In my implementation, I actually found it easier to separate the check bits from the data bits. My code word consists of the 2 data bytes followed by 1 byte of 0-padded check bits. So, my program actually outputs:

Codeword 0100 0010 0100 1011 0001 1001
In hex    4    2    4    B    1    9

So, the input data word for letters "BK" is 0x424B. Using Hamming's algorithm, this was encoded into 0x424B19. As you can see, one advantage of this approach is that you can easily see the input data bytes and the value of your check bits.

2. Decoding

Not surprisingly, the decoding phase is the inverse of the encoding phase. We know the data bytes and the check bits, so all we need to do is verify that the parity of the data matches the parity predicted by the check bits.

Using the code word above, the value of check bit #1 is '1', implying odd parity. We know that the bits checked by bit #1 are the odd bits. There are three 1's in the code word at these locations, so the parity matches the prediction of check bit #1.

Each check bit must be verified, and if no discrepancies are found, then the data word is correct and can be written. Summarizing:

Input 

Code word

 424B19
Output

Data word

 424B 

Please note that the ASCII hex byte values 0x42 and 0x4B will appear as 'B' and 'K', respectively, when written using putchar().

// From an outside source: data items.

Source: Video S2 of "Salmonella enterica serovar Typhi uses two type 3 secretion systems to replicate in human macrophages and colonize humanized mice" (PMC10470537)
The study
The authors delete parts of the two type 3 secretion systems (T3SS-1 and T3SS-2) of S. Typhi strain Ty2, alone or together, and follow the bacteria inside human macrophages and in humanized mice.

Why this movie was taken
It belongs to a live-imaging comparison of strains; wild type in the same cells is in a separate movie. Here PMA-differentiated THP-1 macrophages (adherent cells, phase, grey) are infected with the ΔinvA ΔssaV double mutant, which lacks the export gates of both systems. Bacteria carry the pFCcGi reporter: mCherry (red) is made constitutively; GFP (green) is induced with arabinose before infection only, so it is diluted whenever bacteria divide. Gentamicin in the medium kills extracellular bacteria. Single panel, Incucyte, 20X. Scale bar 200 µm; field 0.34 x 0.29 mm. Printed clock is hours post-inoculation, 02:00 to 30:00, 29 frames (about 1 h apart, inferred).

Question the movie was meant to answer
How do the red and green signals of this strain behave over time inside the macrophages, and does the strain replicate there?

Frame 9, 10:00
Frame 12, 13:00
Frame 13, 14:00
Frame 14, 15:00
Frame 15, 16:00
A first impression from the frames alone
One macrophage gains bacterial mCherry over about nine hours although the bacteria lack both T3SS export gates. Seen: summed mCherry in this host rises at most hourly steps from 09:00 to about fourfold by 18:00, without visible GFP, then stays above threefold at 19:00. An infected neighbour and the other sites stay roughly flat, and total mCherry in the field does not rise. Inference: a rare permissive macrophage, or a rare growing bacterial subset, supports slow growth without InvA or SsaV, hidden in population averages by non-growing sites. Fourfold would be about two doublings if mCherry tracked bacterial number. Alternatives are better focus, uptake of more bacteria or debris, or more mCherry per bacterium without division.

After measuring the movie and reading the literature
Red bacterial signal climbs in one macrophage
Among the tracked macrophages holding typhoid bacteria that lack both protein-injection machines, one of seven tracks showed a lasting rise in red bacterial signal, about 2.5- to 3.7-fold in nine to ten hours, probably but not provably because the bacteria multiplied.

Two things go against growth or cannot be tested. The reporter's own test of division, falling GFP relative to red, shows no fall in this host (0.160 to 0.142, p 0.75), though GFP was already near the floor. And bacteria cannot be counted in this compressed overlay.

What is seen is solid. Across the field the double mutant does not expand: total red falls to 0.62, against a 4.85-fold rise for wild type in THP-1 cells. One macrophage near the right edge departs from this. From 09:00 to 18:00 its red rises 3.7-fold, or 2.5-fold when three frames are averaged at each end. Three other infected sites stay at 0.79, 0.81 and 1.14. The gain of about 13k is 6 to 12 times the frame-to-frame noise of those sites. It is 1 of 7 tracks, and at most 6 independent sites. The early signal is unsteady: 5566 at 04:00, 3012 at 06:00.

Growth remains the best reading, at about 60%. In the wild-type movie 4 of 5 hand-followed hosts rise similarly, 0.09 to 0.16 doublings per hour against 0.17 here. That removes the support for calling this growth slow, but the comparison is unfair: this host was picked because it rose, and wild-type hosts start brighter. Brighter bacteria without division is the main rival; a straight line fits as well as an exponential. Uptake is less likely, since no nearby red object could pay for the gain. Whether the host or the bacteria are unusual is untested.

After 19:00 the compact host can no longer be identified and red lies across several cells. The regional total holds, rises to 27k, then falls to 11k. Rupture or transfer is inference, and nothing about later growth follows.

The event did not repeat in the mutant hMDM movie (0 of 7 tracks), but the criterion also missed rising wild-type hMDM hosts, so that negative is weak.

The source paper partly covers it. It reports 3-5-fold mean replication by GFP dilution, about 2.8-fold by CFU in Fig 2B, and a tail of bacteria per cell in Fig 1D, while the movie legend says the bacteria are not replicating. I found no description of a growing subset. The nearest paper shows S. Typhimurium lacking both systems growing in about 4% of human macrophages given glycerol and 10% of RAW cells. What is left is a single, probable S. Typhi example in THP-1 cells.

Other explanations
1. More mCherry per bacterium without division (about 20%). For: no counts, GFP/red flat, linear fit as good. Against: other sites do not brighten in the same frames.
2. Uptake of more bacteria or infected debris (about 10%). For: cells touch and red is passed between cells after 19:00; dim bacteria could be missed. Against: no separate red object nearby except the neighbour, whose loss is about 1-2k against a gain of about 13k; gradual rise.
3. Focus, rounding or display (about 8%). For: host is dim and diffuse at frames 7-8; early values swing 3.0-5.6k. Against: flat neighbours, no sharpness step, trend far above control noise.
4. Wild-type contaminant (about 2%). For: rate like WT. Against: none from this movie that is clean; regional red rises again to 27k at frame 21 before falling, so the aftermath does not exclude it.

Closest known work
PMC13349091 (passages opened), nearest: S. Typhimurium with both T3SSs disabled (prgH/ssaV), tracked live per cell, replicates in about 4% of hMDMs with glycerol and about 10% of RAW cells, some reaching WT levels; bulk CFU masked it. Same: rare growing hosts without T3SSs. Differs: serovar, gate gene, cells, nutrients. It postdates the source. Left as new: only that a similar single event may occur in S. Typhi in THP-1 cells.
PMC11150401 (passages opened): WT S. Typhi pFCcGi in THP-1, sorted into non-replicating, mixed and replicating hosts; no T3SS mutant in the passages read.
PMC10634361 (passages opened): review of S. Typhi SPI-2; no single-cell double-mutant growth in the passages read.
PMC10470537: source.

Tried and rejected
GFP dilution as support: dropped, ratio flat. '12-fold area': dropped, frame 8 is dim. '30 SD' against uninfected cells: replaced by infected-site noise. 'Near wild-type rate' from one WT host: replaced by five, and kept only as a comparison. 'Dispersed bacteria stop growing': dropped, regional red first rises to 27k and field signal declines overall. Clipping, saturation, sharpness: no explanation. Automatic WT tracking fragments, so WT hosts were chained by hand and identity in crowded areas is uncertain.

Detecting and then correcting an error

Well, what happens if the parity check fails? Let's introduce an error into our code word and see what happens. You can use your ASCII table (page 110 in the text) add a one-bit error to one of our letters. For example, we can change 0x42, the letter 'B', to 0x43, the letter 'C'. Notice the change in one bit below:

Letter ASCII code
'B' 0x42

0100 0010
'C' 0x43

0100 0011

With this artificial error, our new codeword is: 0x434B19, or in binary:

Codeword 1100 1000 0011 0101 0101 1
Bit pos 1234 5678 9012 3456 7890 1

1             2

Let's check our parity bits:

  • Bit 1 - 3 1's, odd parity... OK
  • Bit 2 - 3 1's, odd parity... OK
  • Bit 4 - 5 1's, odd parity... Error!
  • Bit 8 - 3 1's, odd parity... Error!
  • Bit 16 - 3 1's, odd parity... OK

Parity errors are found in 2 check bits, check bit #4 and check bit #8. The sum of these two bit locations (4 + 8 = 12) leads us to the bit that must be changed to correct the error. Flipping bit 12 changes the codeword to:

Codeword 1100 1000 0010 0101 0101 1
Bit pos 1234 5678 9012 3456 7890 1

1             2

After this correction, the output data word is 0x424B.